Çözümü zorlayalım olmazsa oturalım “dadlı dadlı” adayı bölelim gibi, akıllara durgunluk veren bu “yıkım siyaseti”, elbette Kıbrıslı Rum egemen siyasetinin şımarık ve dağınık Anastasiades liderliğinin yarattığı zeminde de ciddi anlamda beslendi. Unutulmaması gerekir ki önemli bir siyasi aktör olan Downer’in adadan ayrılması da aynen bu dönemde oldu.

Sondaj hikayesine girmeyeceğim. Ancak bu konuda yazılan çok önemli yazıların olduğunu da belirtmeden geçmeyeceğim. (http://www.taraf.com.tr/yazilar/cengiz-aktar/kibrista-kritik-zitlasma/31286/)

Bugün, Türk dış politikasındaki yeni dil ve eylemlilik ne yazık ki Sn. Eroğlu’nun ayrılıkçı siyasetini beslemektedir.
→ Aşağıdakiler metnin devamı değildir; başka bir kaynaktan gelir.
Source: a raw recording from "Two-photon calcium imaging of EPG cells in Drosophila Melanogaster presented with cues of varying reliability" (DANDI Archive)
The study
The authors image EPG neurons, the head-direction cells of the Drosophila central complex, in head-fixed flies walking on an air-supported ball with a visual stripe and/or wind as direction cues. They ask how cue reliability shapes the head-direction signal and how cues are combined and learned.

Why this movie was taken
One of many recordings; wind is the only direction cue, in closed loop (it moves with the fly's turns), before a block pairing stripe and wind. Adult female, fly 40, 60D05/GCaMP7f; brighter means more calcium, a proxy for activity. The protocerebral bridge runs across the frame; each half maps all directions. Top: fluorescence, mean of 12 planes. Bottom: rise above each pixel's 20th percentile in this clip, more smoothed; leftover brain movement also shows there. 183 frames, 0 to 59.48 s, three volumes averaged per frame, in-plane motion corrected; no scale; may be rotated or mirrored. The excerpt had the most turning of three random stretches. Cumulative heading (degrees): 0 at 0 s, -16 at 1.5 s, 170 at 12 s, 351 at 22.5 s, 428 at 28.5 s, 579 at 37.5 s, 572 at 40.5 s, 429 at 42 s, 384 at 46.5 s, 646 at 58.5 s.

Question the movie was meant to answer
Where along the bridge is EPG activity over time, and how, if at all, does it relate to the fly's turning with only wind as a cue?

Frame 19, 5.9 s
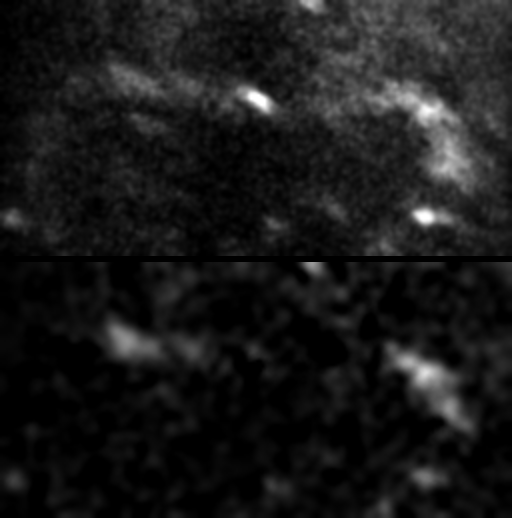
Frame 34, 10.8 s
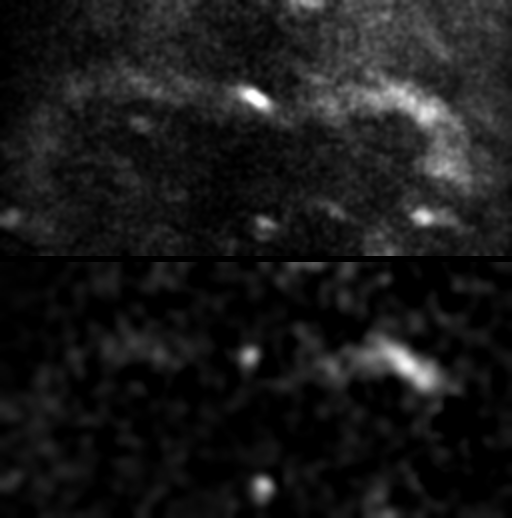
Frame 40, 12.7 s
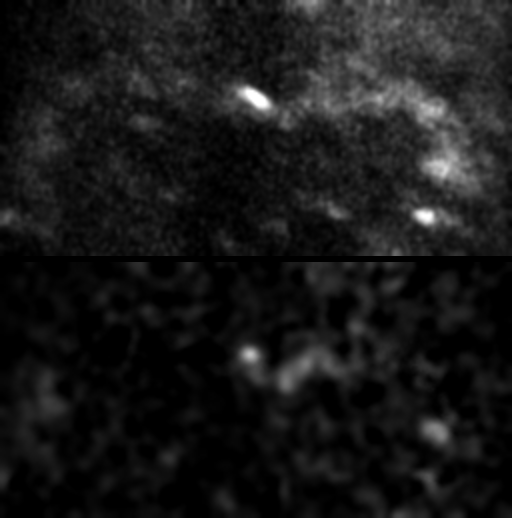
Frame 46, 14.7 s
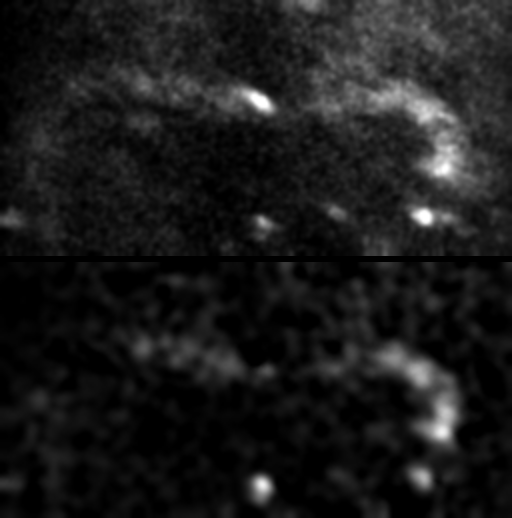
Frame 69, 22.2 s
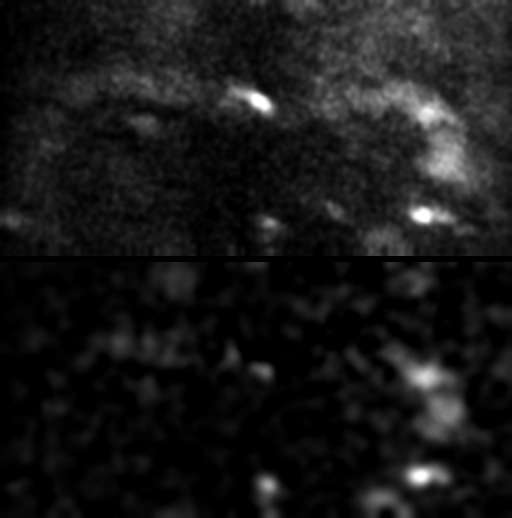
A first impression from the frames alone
The drifting offset may hide a repeatable but uneven heading map, with the bump leaving the lateral arm at similar headings each lap. Folding cumulative heading into 0-360 degrees puts similar headings near similar places. The lateral arm of the brighter half is active at about 51-142 (6-10.5 s), again near -9 to 90 (22.5-31 s), and near 70-96 (48-49.5 s). The bump leaves the arm near 145 (11 s), somewhere around 110-155 (31.7-34.3 s, interpolated from sparse samples) and near 100-115 (50.3-51 s). It reaches the tip near 215-220 (13.4 s), about 200-219 (36-37.6 s) and perhaps 240-255 (57 s, interpolated). The notes treat holds and jumps as changing gain and wandering offset. A stepwise map, long dwell on one arm and quick passage through the rest, would produce both without losing the anchor. Inference: wind input could be uneven over direction, or dwell sites could be built into the ring. Uneven GCaMP expression or glomerulus sampling could also mimic it. The tip at heading 0 at the start and the medial site during the reversal are exceptions.

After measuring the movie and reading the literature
Uneven compass map fails beyond two of four passes
In one minute from one fly, the compass signal stepped along the bridge in a similar way on two of four passes through the same headings, but a third forward pass and the backward turn broke the pattern, so a fixed uneven map was not shown and a wandering compass alignment is the simpler account.

The test that would settle this, the whole wind block with nozzle angle, cannot be run on this one-minute excerpt. What follows is one fly, one clip and four passes.

The fly's compass bump does not move smoothly. It rests on the lateral arm of the bridge, then shifts medially within seconds. The reader proposed a repeatable but uneven map: the same heading always gives the same bump place, with some headings stretched and others squeezed.

The raw description largely holds. The two halves agree and the steps survive four of four normalisations. Uneven brightness would misplace the bump by at most about 22 degrees, against shifts of over 100. On three of three forward passes the bump leaves the arm at headings 147, 121 and 102. It reaches the tip junction at similar headings on two of three; on the third only one half, under one normalisation, suggests it.

A fixed map needs one bump place per heading. Near heading 40 the phase is 243 and 240 on the first two passes, 128 on the backward turn and 178 on the third pass. Near heading 0 it is 357, then 255 a lap later. Trained on some passes and tested on the rest, a map errs by 74 degrees against 63 for a constant offset, losing in twelve of twelve versions without lag. Grouping of departures as tight as observed appears in 11% of shuffled surrogates.

Several measurements go the other way. Passes 1 and 2 do resemble each other, most clearly in the left half. If the bump is allowed to lag, the match strengthens; at the best lag it beats surrogates at p = 0.012 in the left half, 0.052 combined and 0.14 in the right. Forward passes together tip slightly towards a map at lags of 1.5-2 s, but not beyond chance (p = 0.35). Lag was chosen afterwards, and the bump follows turning best at 0-0.5 s. Two other flies favour a map over a constant, though their headings cluster.

My test is also weak here. With realistic sampling and large offset wander, a strong map wins in only 48% of simulations; a loss like the one seen occurs in about 10% with that map and 34% without.

The simplest account is a bump driven by turning, with variable gain and a wandering offset (about 70%). Its cause is untested. Such wander is known in darkness, is scored as encoding accuracy in the source paper, and a dedicated study in darkness saw no apparent sticky orientations. A strict map is not supported; a map under the wander remains possible.

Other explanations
1. Fixed uneven heading map, possibly beneath a wandering offset (about 18%). FOR: passes 1 and 2 (2 of 4), especially the left half and with lag. AGAINST: pass 3 and the reversal; held-out loss in 12 of 12 versions at zero lag; the map beats the constant in 0 of 12 versions for pass 1 vs 3 and 0 of 12 for pass 2 vs reversal. A strict map with no wander is close to excluded by offset differences of over 100 deg between pass 1 and the reversal. A map plus wander is not excluded.

2. Sticky sites fixed in the bridge, independent of heading (about 10%). FOR: phase histogram peaks near 20-60 and 220-260. AGAINST: during 42-46 s the bump passes gradually through phase 80-150, which it jumps elsewhere; the same fly's later clip has its main peak near 300-320. Dwell is confounded by where the fly dwelt. No dwell null was run.

3. Uneven expression, glomerulus sampling or averaging as the main cause (about 2%). A simulated bump through the measured brightness, gain and noise shows bias of at most 22 deg, against shifts of over 100 deg. Both halves shift together.

4. Lag or undershoot at the fast -143-deg turn. Seen: the bump moves less than the fly, then drifts on. This could excuse the reversal, but not pass 3.

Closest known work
Nearest opened: PMC11537979 (opened by keyword). It asks whether the fly bump drifts to stereotyped orientations, misses small turns, or moves at orientation-dependent speed; in darkness it reports no apparent signatures of discreteness in several flies. Same question as sticky sites; differs in darkness vs wind, ellipsoid body vs bridge, group data vs one clip. Left as new: only an unproven chance that wind imposes a direction-dependent map.

PMC12321575 (opened, source): same kind of data, offset variability as encoding accuracy; no map test in the passages read.

PMC5440168 (opened by keyword): EPG bump tracks heading in darkness with drift and larger low-frequency shifts. Same kind of wander; no wind.

PMC10060160 (abstract only): mouse HD drift and reorientation. PMC9286743 (abstract only): learned path integration with a quasi-continuous attractor.

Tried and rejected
Offset-map harmonics, leave-one-pass-out: worse than a constant for passes 1-2 (output partly truncated). Kernel maps pooled: lose 12 of 12 at zero lag. Pairwise: 25 of 72 wins. Free shift per pass: pass 1 to 2 gives 38 deg, the same as that pass's own constant at 39. Trimming pass 1 to 4.5-13.8 s narrows the forward loss (59.5 vs 55.5; left 55.6 vs 52.8) but does not reverse it.

Could the processing have made it? Projection, brightness and normalisation: at most 22-deg bias. Three-volume averaging, 1.5-s heading samples and calcium smoothing, simulated with no map: the map wins in 20-23%, so they rarely create one by this test. Excerpting matters most: the most-turning of three random stretches, with headings 20-220 revisited and the rest nearly once. Whether pass 1-2 similarity survives outside it is untestable here. The mean of 12 planes cannot be undone, so plane-specific effects are untested.

My first positive controls assumed little slow wander and were too optimistic; a check replaces them.

Bu siyasi yöntemden ya da stratejiden, çözüme dönük bir çıkış beklemek mümkün değildir. Çözüm Kıbrıslı Rum ve Türk toplumlarına karşılıklı güven verecek bir zemin üzerinden şekillenebilir. Bu tartışılmaz bir konudur.

24 Nisan 2004 tarihi Kıbrıs sorununun yeniden şekillendiği tarih olarak görüp, biz “evet” dedik, Kıbrıslı Rumlar yüzünden olmadı, adayı bölelim noktasına bizi savurmaya çalışan siyasete dikkat. Gücümüz, inancımız ve irademizi dün ötekileştiren, baskı altına alan, ezmeye çalışan çeşitli odaklara basamak olmamalıyız. Eğer uyanmazsak, bu odakların “algı operasyonları” ile Kıbrıs sorununu ve Federal Kıbrıs’ı yok sayma girişimlerinin, önemsizleştirme çabalarının, içinde bulunduğumuz sanal dünyaya hapsolmuşluğun bedelini yine Kıbrıslı Türkler öder. Türkiye’nin gerilime yelken açan dış politikası sürdüğü sürece, Kıbrıslı şahinlerin kanatlanma olasılığı devam eder!

Bunun için son elli yıllık tarihe biraz bakmak yeter.